[Dataset items]
··········

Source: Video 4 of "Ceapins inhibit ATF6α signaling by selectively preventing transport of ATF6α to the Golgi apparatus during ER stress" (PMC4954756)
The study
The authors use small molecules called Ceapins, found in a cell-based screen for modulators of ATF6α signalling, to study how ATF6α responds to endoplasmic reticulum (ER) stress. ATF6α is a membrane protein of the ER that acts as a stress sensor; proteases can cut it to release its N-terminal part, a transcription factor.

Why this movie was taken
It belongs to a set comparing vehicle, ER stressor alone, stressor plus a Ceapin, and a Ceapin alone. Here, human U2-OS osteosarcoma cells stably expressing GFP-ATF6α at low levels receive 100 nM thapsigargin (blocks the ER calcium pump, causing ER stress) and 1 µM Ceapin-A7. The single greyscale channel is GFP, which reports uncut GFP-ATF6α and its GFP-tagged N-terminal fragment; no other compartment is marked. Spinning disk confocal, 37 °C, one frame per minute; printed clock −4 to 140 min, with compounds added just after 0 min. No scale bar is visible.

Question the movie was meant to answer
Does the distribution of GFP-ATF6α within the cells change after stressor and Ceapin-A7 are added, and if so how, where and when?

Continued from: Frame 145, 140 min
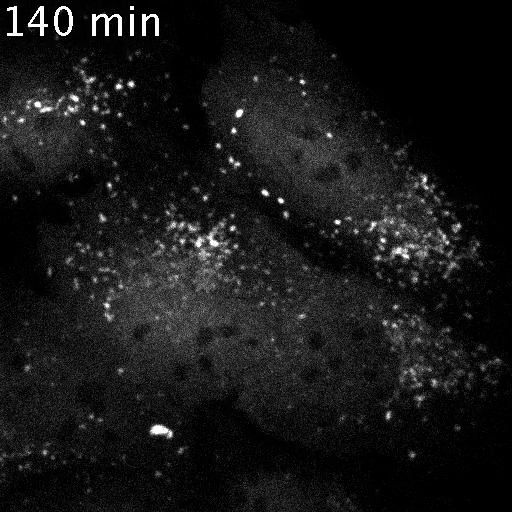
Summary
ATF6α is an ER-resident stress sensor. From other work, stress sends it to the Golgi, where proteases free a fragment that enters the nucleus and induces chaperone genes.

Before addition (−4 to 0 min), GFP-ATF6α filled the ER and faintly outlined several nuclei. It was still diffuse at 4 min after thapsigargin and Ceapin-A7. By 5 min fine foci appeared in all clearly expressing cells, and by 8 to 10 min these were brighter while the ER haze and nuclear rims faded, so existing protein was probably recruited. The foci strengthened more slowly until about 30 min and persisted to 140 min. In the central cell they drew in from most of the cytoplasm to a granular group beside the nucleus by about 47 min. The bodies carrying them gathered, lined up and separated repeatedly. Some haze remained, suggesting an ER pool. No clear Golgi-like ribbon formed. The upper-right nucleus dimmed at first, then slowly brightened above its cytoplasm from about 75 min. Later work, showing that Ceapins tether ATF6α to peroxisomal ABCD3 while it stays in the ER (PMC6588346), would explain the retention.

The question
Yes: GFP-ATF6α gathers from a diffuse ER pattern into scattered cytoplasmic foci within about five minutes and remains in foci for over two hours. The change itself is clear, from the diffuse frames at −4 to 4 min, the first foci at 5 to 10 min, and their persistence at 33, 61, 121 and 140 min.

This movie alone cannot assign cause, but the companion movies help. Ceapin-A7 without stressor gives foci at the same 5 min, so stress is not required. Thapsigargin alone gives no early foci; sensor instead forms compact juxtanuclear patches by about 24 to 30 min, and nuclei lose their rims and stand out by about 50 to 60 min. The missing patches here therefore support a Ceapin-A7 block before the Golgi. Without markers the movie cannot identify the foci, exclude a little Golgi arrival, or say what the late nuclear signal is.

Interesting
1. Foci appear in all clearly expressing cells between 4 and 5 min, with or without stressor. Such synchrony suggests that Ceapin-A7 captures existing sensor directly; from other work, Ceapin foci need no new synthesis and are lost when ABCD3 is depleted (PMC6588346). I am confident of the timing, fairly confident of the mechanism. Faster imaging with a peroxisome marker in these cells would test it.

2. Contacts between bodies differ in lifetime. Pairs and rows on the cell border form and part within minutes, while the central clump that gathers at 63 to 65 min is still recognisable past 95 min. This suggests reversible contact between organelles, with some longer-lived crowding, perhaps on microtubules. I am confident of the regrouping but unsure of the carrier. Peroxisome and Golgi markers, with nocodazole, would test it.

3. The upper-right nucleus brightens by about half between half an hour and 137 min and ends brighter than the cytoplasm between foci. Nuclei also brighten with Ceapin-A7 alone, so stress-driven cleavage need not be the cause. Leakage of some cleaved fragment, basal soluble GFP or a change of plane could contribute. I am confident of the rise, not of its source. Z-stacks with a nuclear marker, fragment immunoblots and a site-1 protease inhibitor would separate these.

··········

List each line of the records that holds the string "study".

SOLUTION TO THE PROBLEM
The study
The authors use small molecules called Ceapins, found in a cell-based screen for modulators of ATF6α signalling, to study how ATF6α responds to endoplasmic reticulum (ER) stress. ATF6α is a membrane protein of the ER that acts as a stress sensor; proteases can cut it to release its N-terminal part, a transcription factor.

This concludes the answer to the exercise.